The problem
Restate the records in their entirety, word for word.

Given entries
□ □ □
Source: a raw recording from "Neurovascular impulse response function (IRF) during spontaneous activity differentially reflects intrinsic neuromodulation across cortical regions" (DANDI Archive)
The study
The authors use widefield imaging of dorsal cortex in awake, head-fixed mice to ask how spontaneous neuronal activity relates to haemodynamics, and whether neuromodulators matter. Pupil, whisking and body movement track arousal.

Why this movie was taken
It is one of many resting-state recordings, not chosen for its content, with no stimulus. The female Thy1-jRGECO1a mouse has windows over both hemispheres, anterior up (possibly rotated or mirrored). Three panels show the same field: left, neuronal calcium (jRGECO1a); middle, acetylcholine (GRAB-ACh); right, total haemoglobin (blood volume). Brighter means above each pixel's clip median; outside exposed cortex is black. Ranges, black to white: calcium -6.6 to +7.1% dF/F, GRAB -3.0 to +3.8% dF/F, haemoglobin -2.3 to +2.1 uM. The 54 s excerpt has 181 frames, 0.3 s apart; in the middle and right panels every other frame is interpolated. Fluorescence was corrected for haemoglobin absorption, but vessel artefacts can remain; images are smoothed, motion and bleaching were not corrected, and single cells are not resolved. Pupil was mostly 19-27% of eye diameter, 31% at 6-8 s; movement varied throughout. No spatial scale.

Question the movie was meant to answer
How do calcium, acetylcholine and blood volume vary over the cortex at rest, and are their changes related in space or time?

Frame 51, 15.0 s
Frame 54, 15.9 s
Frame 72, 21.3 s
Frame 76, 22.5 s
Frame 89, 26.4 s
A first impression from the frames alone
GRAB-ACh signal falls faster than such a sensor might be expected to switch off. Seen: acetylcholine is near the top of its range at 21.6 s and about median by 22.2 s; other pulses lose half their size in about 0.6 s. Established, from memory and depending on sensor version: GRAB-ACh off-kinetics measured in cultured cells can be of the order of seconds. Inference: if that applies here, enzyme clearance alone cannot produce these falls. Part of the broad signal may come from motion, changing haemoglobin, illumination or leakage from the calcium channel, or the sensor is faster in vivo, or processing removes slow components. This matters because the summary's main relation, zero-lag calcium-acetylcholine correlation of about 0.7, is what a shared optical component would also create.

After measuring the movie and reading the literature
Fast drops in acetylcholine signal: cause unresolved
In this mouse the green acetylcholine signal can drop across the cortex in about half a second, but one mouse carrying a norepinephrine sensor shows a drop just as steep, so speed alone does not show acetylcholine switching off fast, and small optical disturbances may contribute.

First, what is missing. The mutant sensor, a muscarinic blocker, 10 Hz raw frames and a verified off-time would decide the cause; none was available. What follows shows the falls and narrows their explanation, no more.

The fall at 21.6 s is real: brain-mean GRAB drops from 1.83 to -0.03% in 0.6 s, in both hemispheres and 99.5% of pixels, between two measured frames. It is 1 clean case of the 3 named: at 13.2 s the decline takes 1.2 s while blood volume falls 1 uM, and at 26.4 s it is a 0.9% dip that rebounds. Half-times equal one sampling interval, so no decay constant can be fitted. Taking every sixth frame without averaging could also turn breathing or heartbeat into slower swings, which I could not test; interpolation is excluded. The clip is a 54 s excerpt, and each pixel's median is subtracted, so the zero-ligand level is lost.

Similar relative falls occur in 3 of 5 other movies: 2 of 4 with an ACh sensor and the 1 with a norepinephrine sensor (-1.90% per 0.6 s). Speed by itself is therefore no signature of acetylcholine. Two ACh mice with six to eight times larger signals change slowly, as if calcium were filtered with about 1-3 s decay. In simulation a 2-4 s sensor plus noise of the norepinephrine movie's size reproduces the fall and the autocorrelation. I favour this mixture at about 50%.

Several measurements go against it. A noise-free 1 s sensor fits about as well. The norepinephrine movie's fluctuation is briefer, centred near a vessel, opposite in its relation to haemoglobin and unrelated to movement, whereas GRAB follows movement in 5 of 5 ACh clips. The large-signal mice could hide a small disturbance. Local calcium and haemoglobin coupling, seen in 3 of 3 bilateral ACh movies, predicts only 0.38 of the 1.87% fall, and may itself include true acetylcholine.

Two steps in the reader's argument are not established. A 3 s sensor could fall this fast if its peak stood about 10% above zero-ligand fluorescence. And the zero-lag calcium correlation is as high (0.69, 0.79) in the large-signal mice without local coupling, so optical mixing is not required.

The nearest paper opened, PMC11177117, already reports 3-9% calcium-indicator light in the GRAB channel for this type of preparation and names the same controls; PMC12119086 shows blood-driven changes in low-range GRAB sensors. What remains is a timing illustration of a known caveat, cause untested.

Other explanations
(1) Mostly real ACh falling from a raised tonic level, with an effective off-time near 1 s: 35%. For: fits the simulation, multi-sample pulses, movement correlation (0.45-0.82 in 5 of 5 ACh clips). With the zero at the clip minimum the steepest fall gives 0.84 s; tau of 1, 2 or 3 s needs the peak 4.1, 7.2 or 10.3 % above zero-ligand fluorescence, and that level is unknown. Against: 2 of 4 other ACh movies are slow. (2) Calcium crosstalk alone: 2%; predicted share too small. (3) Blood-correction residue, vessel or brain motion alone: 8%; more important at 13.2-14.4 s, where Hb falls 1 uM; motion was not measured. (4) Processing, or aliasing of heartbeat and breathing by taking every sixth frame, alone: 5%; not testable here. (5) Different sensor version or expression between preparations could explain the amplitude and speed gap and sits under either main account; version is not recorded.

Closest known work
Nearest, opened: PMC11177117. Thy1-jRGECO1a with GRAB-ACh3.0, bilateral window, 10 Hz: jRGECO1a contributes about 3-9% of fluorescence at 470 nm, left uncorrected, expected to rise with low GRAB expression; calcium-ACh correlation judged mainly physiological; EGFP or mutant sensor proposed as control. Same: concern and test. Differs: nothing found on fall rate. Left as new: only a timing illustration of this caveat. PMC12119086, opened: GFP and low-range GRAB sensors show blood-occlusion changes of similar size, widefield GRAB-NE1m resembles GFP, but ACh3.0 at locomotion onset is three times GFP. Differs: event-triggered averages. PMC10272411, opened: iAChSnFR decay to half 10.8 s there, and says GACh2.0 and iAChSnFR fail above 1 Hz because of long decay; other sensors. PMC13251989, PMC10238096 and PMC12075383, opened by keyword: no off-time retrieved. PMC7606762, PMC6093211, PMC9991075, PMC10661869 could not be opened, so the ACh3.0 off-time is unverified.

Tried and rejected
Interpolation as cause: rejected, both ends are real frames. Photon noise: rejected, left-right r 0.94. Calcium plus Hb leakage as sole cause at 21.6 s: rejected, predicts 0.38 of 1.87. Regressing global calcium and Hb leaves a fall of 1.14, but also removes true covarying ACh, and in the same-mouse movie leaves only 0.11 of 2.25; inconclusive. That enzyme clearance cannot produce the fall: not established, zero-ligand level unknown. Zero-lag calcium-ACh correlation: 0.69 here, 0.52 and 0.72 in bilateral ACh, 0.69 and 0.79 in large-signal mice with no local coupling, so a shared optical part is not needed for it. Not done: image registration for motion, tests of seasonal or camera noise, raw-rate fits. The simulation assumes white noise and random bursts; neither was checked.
□ □ □
Answer to this task
Source: a raw recording from "Neurovascular impulse response function (IRF) during spontaneous activity differentially reflects intrinsic neuromodulation across cortical regions" (DANDI Archive)
The study
The authors use widefield imaging of dorsal cortex in awake, head-fixed mice to ask how spontaneous neuronal activity relates to haemodynamics, and whether neuromodulators matter. Pupil, whisking and body movement track arousal.

Why this movie was taken
It is one of many resting-state recordings, not chosen for its content, with no stimulus. The female Thy1-jRGECO1a mouse has windows over both hemispheres, anterior up (possibly rotated or mirrored). Three panels show the same field: left, neuronal calcium (jRGECO1a); middle, acetylcholine (GRAB-ACh); right, total haemoglobin (blood volume). Brighter means above each pixel's clip median; outside exposed cortex is black. Ranges, black to white: calcium -6.6 to +7.1% dF/F, GRAB -3.0 to +3.8% dF/F, haemoglobin -2.3 to +2.1 uM. The 54 s excerpt has 181 frames, 0.3 s apart; in the middle and right panels every other frame is interpolated. Fluorescence was corrected for haemoglobin absorption, but vessel artefacts can remain; images are smoothed, motion and bleaching were not corrected, and single cells are not resolved. Pupil was mostly 19-27% of eye diameter, 31% at 6-8 s; movement varied throughout. No spatial scale.

Question the movie was meant to answer
How do calcium, acetylcholine and blood volume vary over the cortex at rest, and are their changes related in space or time?

Frame 51, 15.0 s
Frame 54, 15.9 s
Frame 72, 21.3 s
Frame 76, 22.5 s
Frame 89, 26.4 s
A first impression from the frames alone
GRAB-ACh signal falls faster than such a sensor might be expected to switch off. Seen: acetylcholine is near the top of its range at 21.6 s and about median by 22.2 s; other pulses lose half their size in about 0.6 s. Established, from memory and depending on sensor version: GRAB-ACh off-kinetics measured in cultured cells can be of the order of seconds. Inference: if that applies here, enzyme clearance alone cannot produce these falls. Part of the broad signal may come from motion, changing haemoglobin, illumination or leakage from the calcium channel, or the sensor is faster in vivo, or processing removes slow components. This matters because the summary's main relation, zero-lag calcium-acetylcholine correlation of about 0.7, is what a shared optical component would also create.

After measuring the movie and reading the literature
Fast drops in acetylcholine signal: cause unresolved
In this mouse the green acetylcholine signal can drop across the cortex in about half a second, but one mouse carrying a norepinephrine sensor shows a drop just as steep, so speed alone does not show acetylcholine switching off fast, and small optical disturbances may contribute.

First, what is missing. The mutant sensor, a muscarinic blocker, 10 Hz raw frames and a verified off-time would decide the cause; none was available. What follows shows the falls and narrows their explanation, no more.

The fall at 21.6 s is real: brain-mean GRAB drops from 1.83 to -0.03% in 0.6 s, in both hemispheres and 99.5% of pixels, between two measured frames. It is 1 clean case of the 3 named: at 13.2 s the decline takes 1.2 s while blood volume falls 1 uM, and at 26.4 s it is a 0.9% dip that rebounds. Half-times equal one sampling interval, so no decay constant can be fitted. Taking every sixth frame without averaging could also turn breathing or heartbeat into slower swings, which I could not test; interpolation is excluded. The clip is a 54 s excerpt, and each pixel's median is subtracted, so the zero-ligand level is lost.

Similar relative falls occur in 3 of 5 other movies: 2 of 4 with an ACh sensor and the 1 with a norepinephrine sensor (-1.90% per 0.6 s). Speed by itself is therefore no signature of acetylcholine. Two ACh mice with six to eight times larger signals change slowly, as if calcium were filtered with about 1-3 s decay. In simulation a 2-4 s sensor plus noise of the norepinephrine movie's size reproduces the fall and the autocorrelation. I favour this mixture at about 50%.

Several measurements go against it. A noise-free 1 s sensor fits about as well. The norepinephrine movie's fluctuation is briefer, centred near a vessel, opposite in its relation to haemoglobin and unrelated to movement, whereas GRAB follows movement in 5 of 5 ACh clips. The large-signal mice could hide a small disturbance. Local calcium and haemoglobin coupling, seen in 3 of 3 bilateral ACh movies, predicts only 0.38 of the 1.87% fall, and may itself include true acetylcholine.

Two steps in the reader's argument are not established. A 3 s sensor could fall this fast if its peak stood about 10% above zero-ligand fluorescence. And the zero-lag calcium correlation is as high (0.69, 0.79) in the large-signal mice without local coupling, so optical mixing is not required.

The nearest paper opened, PMC11177117, already reports 3-9% calcium-indicator light in the GRAB channel for this type of preparation and names the same controls; PMC12119086 shows blood-driven changes in low-range GRAB sensors. What remains is a timing illustration of a known caveat, cause untested.

Other explanations
(1) Mostly real ACh falling from a raised tonic level, with an effective off-time near 1 s: 35%. For: fits the simulation, multi-sample pulses, movement correlation (0.45-0.82 in 5 of 5 ACh clips). With the zero at the clip minimum the steepest fall gives 0.84 s; tau of 1, 2 or 3 s needs the peak 4.1, 7.2 or 10.3 % above zero-ligand fluorescence, and that level is unknown. Against: 2 of 4 other ACh movies are slow. (2) Calcium crosstalk alone: 2%; predicted share too small. (3) Blood-correction residue, vessel or brain motion alone: 8%; more important at 13.2-14.4 s, where Hb falls 1 uM; motion was not measured. (4) Processing, or aliasing of heartbeat and breathing by taking every sixth frame, alone: 5%; not testable here. (5) Different sensor version or expression between preparations could explain the amplitude and speed gap and sits under either main account; version is not recorded.

Closest known work
Nearest, opened: PMC11177117. Thy1-jRGECO1a with GRAB-ACh3.0, bilateral window, 10 Hz: jRGECO1a contributes about 3-9% of fluorescence at 470 nm, left uncorrected, expected to rise with low GRAB expression; calcium-ACh correlation judged mainly physiological; EGFP or mutant sensor proposed as control. Same: concern and test. Differs: nothing found on fall rate. Left as new: only a timing illustration of this caveat. PMC12119086, opened: GFP and low-range GRAB sensors show blood-occlusion changes of similar size, widefield GRAB-NE1m resembles GFP, but ACh3.0 at locomotion onset is three times GFP. Differs: event-triggered averages. PMC10272411, opened: iAChSnFR decay to half 10.8 s there, and says GACh2.0 and iAChSnFR fail above 1 Hz because of long decay; other sensors. PMC13251989, PMC10238096 and PMC12075383, opened by keyword: no off-time retrieved. PMC7606762, PMC6093211, PMC9991075, PMC10661869 could not be opened, so the ACh3.0 off-time is unverified.

Tried and rejected
Interpolation as cause: rejected, both ends are real frames. Photon noise: rejected, left-right r 0.94. Calcium plus Hb leakage as sole cause at 21.6 s: rejected, predicts 0.38 of 1.87. Regressing global calcium and Hb leaves a fall of 1.14, but also removes true covarying ACh, and in the same-mouse movie leaves only 0.11 of 2.25; inconclusive. That enzyme clearance cannot produce the fall: not established, zero-ligand level unknown. Zero-lag calcium-ACh correlation: 0.69 here, 0.52 and 0.72 in bilateral ACh, 0.69 and 0.79 in large-signal mice with no local coupling, so a shared optical part is not needed for it. Not done: image registration for motion, tests of seasonal or camera noise, raw-rate fits. The simulation assumes white noise and random bursts; neither was checked.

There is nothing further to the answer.